◆ What is expected: Write the records out again exactly, but without pictures.

[Items listed in a dataset]
- - -

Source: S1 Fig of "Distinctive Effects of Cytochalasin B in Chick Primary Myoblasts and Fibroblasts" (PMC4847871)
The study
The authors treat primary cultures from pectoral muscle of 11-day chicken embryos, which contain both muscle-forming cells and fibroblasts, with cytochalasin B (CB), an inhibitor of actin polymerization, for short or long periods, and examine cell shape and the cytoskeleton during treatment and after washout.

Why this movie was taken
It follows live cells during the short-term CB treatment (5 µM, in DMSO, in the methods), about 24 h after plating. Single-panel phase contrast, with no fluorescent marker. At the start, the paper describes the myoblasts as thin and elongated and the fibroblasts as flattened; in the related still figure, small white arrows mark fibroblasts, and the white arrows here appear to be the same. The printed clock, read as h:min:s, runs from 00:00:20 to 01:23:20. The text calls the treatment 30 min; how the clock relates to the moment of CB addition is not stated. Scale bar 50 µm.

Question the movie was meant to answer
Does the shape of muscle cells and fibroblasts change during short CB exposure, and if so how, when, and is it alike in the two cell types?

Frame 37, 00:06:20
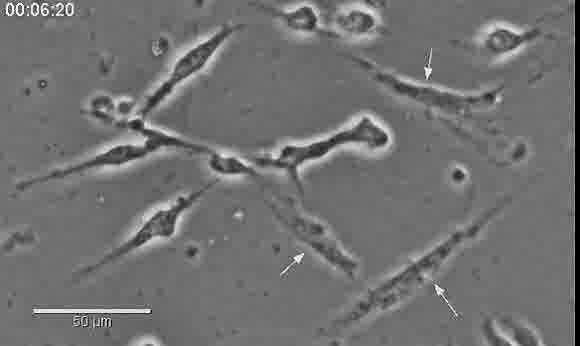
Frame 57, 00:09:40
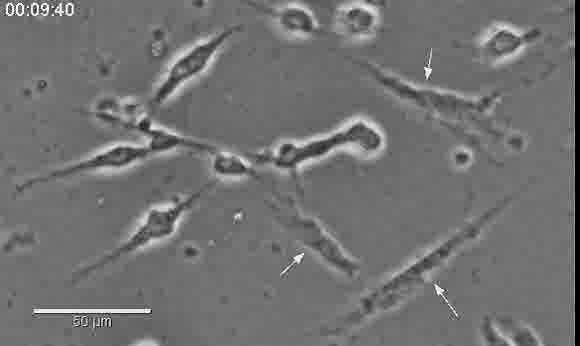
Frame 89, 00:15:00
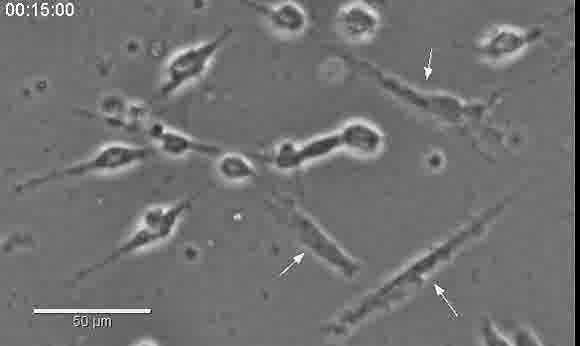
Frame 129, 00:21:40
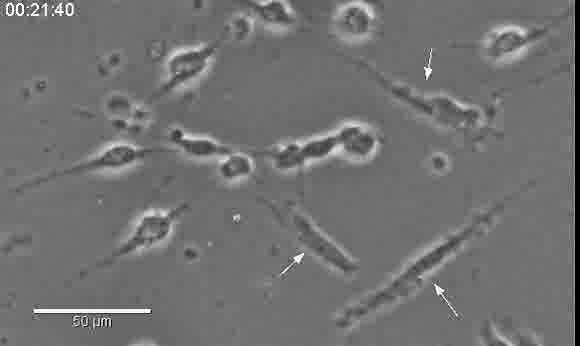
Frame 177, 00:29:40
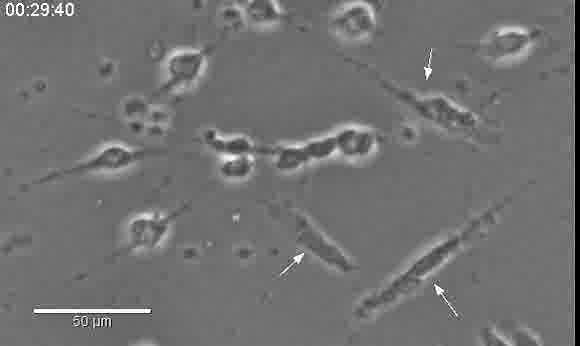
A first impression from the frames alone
Cell body slides inside a tube of nearly constant total length, with the trailing strand lengthening as the leading process shortens. Seen: the knob forms at the branch point about 25 µm from the old far tip. By about 42-52 min the traceable strand behind it is about 75-85 µm, while the far tip has barely moved and the process ahead has shortened until the body lies against the free-end cell. From the sheets, tip-to-front distance stays roughly 85-95 µm throughout. So this is not only a process that emptied and stayed extended: new trailing thread appears as fast as leading process disappears, and no lamellipodium is visible at either end. Inference: the body moves within its own shaft, resembling somal translocation or nucleokinesis in neurons, at about 1.3 then 2 µm per minute with actin assembly presumably inhibited. Residual myosin, microtubule motors or membrane-tension imbalance could drive it. The trace is not continuous in every frame, so part of the strand could belong to another cell.

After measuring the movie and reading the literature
Drug-treated muscle cell drawn to its neighbour
Under an actin-blocking drug, one muscle cell in a chain drew in its rear and moved about 50 micrometres to the neighbouring cell while a thin thread stayed stuck at its old tip; this fits ordinary drug-induced retraction, and nothing in the film requires a cell body travelling inside its own tube.

The tests that would settle the cause are missing: there is no label for membrane, nucleus, microtubules or myosin, no vehicle-control film, and the event happens once. One of five tracked myoblasts in one film makes the move; the other four shift only 2.4-4.3 µm over frames 65-177, against 32 µm for this one.

What is seen: the cell at the left junction of the chain forms a dark knob at its rear and moves until it lies against the free-end group. The body travels about 49 µm and the knob about 53 µm by frame 239, at 1 to 1.8 µm/min before frame 178. The tip-to-knob distance grows from 31 to 81 µm while the body-to-front distance falls from 50 to about 5 µm.

Two parts of the first report need correcting. First, between frames 178 and 179 the clock advances 20 s but the cell jumps about 11 µm and the contrast changes. Some six minutes are probably missing, so rates across that point are invalid. Second, the constant total length is only geometry. Measured directly, the front edge stays at x 275-280 in 12 of 12 samples and the old tip at x 72 in 10 of 11. Anything moving between two fixed ends would give the same sum.

Retraction is the simplest reading. Knob and body travel 11-13 µm apart until frame 199, so the thick cell's rear edge moves with the body, and the late thread lies close to the straight line from tip to knob instead of the old shaft. At least two of the four other tracked myoblasts become compact with thin threads left. The paper's Fig 1 and Fig 2 show 30-minute-treated fibroblasts as compact bodies with thin tails.

Some measurements speak against my reading. The thread near the knob is unresolved in much of frames 96-176, so another cell may contribute. The four other bodies did not travel, so rounding alone does not explain the distance; a pull through the neighbour contact is a guess. A debris clump kept 0.41-0.45 of the tip-to-knob distance up to frame 181, as on an evenly stretching thread, but later drifted from 0.36 to 0.52 and tracked the knob poorly once the trend was removed. I dropped it as support. Soma translocation is therefore unsupported, though not excluded.

The paper reports rounding with thin extensions, and Fig 8E shows this cell before and after the move without comment. Rounding HeLa cells also leave retraction fibres. What remains new is a measured displacement of one cell.

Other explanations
1. Somal translocation/nucleokinesis in its own tube (reader): about 0.13. For: 1 body moves about 49 µm and the front process shortens about as fast as the rear strand grows; speed not explained by rounding alone. Against: the constant length is two fixed ends and does not discriminate; the rear edge moves with the body; the strand leaves the original shaft line. Nucleus and microtubules unlabelled, so not excluded. 
2. Strand partly from another cell sharing the junction: about 0.12. For: no continuous trace in frames 96-176. Against: late strand nearly collinear from tip to knob; left spindle's thread is separate at y~150. 
3. Drift or artefact as the cause of the move: about 0.02; four other bodies and static objects do not follow. The splice is an artefact of timing and accounts for about 11 of 53 µm appearing in one step. 
4. Washout or medium change at clock 30:00 driving later motion: only frames after 178; legend and Methods mention none; most travel is earlier.

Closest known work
Nearest: PMC4847871 (source, opened) reports rounding with thin extensions and films this event. Left as new: measured displacement of one cell between two fixed ends. 
PMC10165398 (opened, passages): HeLa cells rounding after partial adhesion loss leave retraction fibres; actin and ROCK have roles; fibre tips slip with Accutase and stay put in mitosis. Same: compaction with threads left. Differs: enzyme, cell type, no long move to a neighbour. 
PMC3522601 (opened, passages): Schwann cells with a cytochalasin D or latrunculin gradient at the front; leading process collapses, soma slows, a minority reverse. Same: bipolar cell, actin drug, process retraction. Differs: local gradient, crawling cell. 
PMC11790904 (opened, keyword passages): myosin II and membrane tension in neuronal soma translocation; mechanism analogy only. 
PMC9786993 (abstract only): retraction fibres of migrating cells. 
Ten searches found no match for this exact event; weak evidence of absence.

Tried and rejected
Uniformly stretching thread read from the clump: fits frames 61-181, fails after (fraction 0.36 to 0.52; correlation 0.22/0.42 after quadratic detrending), so no longer used as support. Straight-line kymograph and unrestricted ridge search: dominated by halo and compression blocks, replaced by a test with parallel controls. Template tracking of the knob lagged. Energy-peak tracking hopped between cells, discarded. Threshold tracking of the cluster's extent was unstable, replaced by steepest-edge measurement of its left side. The dark centre of the cluster's left cell moves x 287 to 300 while its edge stays: the front edge is fixed, the cell behind it is not.

- - -

◆ Result:
Source: S1 Fig of "Distinctive Effects of Cytochalasin B in Chick Primary Myoblasts and Fibroblasts" (PMC4847871)
The study
The authors treat primary cultures from pectoral muscle of 11-day chicken embryos, which contain both muscle-forming cells and fibroblasts, with cytochalasin B (CB), an inhibitor of actin polymerization, for short or long periods, and examine cell shape and the cytoskeleton during treatment and after washout.

Why this movie was taken
It follows live cells during the short-term CB treatment (5 µM, in DMSO, in the methods), about 24 h after plating. Single-panel phase contrast, with no fluorescent marker. At the start, the paper describes the myoblasts as thin and elongated and the fibroblasts as flattened; in the related still figure, small white arrows mark fibroblasts, and the white arrows here appear to be the same. The printed clock, read as h:min:s, runs from 00:00:20 to 01:23:20. The text calls the treatment 30 min; how the clock relates to the moment of CB addition is not stated. Scale bar 50 µm.

Question the movie was meant to answer
Does the shape of muscle cells and fibroblasts change during short CB exposure, and if so how, when, and is it alike in the two cell types?

Frame 37, 00:06:20
Frame 57, 00:09:40
Frame 89, 00:15:00
Frame 129, 00:21:40
Frame 177, 00:29:40
A first impression from the frames alone
Cell body slides inside a tube of nearly constant total length, with the trailing strand lengthening as the leading process shortens. Seen: the knob forms at the branch point about 25 µm from the old far tip. By about 42-52 min the traceable strand behind it is about 75-85 µm, while the far tip has barely moved and the process ahead has shortened until the body lies against the free-end cell. From the sheets, tip-to-front distance stays roughly 85-95 µm throughout. So this is not only a process that emptied and stayed extended: new trailing thread appears as fast as leading process disappears, and no lamellipodium is visible at either end. Inference: the body moves within its own shaft, resembling somal translocation or nucleokinesis in neurons, at about 1.3 then 2 µm per minute with actin assembly presumably inhibited. Residual myosin, microtubule motors or membrane-tension imbalance could drive it. The trace is not continuous in every frame, so part of the strand could belong to another cell.

After measuring the movie and reading the literature
Drug-treated muscle cell drawn to its neighbour
Under an actin-blocking drug, one muscle cell in a chain drew in its rear and moved about 50 micrometres to the neighbouring cell while a thin thread stayed stuck at its old tip; this fits ordinary drug-induced retraction, and nothing in the film requires a cell body travelling inside its own tube.

The tests that would settle the cause are missing: there is no label for membrane, nucleus, microtubules or myosin, no vehicle-control film, and the event happens once. One of five tracked myoblasts in one film makes the move; the other four shift only 2.4-4.3 µm over frames 65-177, against 32 µm for this one.

What is seen: the cell at the left junction of the chain forms a dark knob at its rear and moves until it lies against the free-end group. The body travels about 49 µm and the knob about 53 µm by frame 239, at 1 to 1.8 µm/min before frame 178. The tip-to-knob distance grows from 31 to 81 µm while the body-to-front distance falls from 50 to about 5 µm.

Two parts of the first report need correcting. First, between frames 178 and 179 the clock advances 20 s but the cell jumps about 11 µm and the contrast changes. Some six minutes are probably missing, so rates across that point are invalid. Second, the constant total length is only geometry. Measured directly, the front edge stays at x 275-280 in 12 of 12 samples and the old tip at x 72 in 10 of 11. Anything moving between two fixed ends would give the same sum.

Retraction is the simplest reading. Knob and body travel 11-13 µm apart until frame 199, so the thick cell's rear edge moves with the body, and the late thread lies close to the straight line from tip to knob instead of the old shaft. At least two of the four other tracked myoblasts become compact with thin threads left. The paper's Fig 1 and Fig 2 show 30-minute-treated fibroblasts as compact bodies with thin tails.

Some measurements speak against my reading. The thread near the knob is unresolved in much of frames 96-176, so another cell may contribute. The four other bodies did not travel, so rounding alone does not explain the distance; a pull through the neighbour contact is a guess. A debris clump kept 0.41-0.45 of the tip-to-knob distance up to frame 181, as on an evenly stretching thread, but later drifted from 0.36 to 0.52 and tracked the knob poorly once the trend was removed. I dropped it as support. Soma translocation is therefore unsupported, though not excluded.

The paper reports rounding with thin extensions, and Fig 8E shows this cell before and after the move without comment. Rounding HeLa cells also leave retraction fibres. What remains new is a measured displacement of one cell.

Other explanations
1. Somal translocation/nucleokinesis in its own tube (reader): about 0.13. For: 1 body moves about 49 µm and the front process shortens about as fast as the rear strand grows; speed not explained by rounding alone. Against: the constant length is two fixed ends and does not discriminate; the rear edge moves with the body; the strand leaves the original shaft line. Nucleus and microtubules unlabelled, so not excluded. 
2. Strand partly from another cell sharing the junction: about 0.12. For: no continuous trace in frames 96-176. Against: late strand nearly collinear from tip to knob; left spindle's thread is separate at y~150. 
3. Drift or artefact as the cause of the move: about 0.02; four other bodies and static objects do not follow. The splice is an artefact of timing and accounts for about 11 of 53 µm appearing in one step. 
4. Washout or medium change at clock 30:00 driving later motion: only frames after 178; legend and Methods mention none; most travel is earlier.

Closest known work
Nearest: PMC4847871 (source, opened) reports rounding with thin extensions and films this event. Left as new: measured displacement of one cell between two fixed ends. 
PMC10165398 (opened, passages): HeLa cells rounding after partial adhesion loss leave retraction fibres; actin and ROCK have roles; fibre tips slip with Accutase and stay put in mitosis. Same: compaction with threads left. Differs: enzyme, cell type, no long move to a neighbour. 
PMC3522601 (opened, passages): Schwann cells with a cytochalasin D or latrunculin gradient at the front; leading process collapses, soma slows, a minority reverse. Same: bipolar cell, actin drug, process retraction. Differs: local gradient, crawling cell. 
PMC11790904 (opened, keyword passages): myosin II and membrane tension in neuronal soma translocation; mechanism analogy only. 
PMC9786993 (abstract only): retraction fibres of migrating cells. 
Ten searches found no match for this exact event; weak evidence of absence.

Tried and rejected
Uniformly stretching thread read from the clump: fits frames 61-181, fails after (fraction 0.36 to 0.52; correlation 0.22/0.42 after quadratic detrending), so no longer used as support. Straight-line kymograph and unrestricted ridge search: dominated by halo and compression blocks, replaced by a test with parallel controls. Template tracking of the knob lagged. Energy-peak tracking hopped between cells, discarded. Threshold tracking of the cluster's extent was unstable, replaced by steepest-edge measurement of its left side. The dark centre of the cluster's left cell moves x 287 to 300 while its edge stays: the front edge is fixed, the cell behind it is not.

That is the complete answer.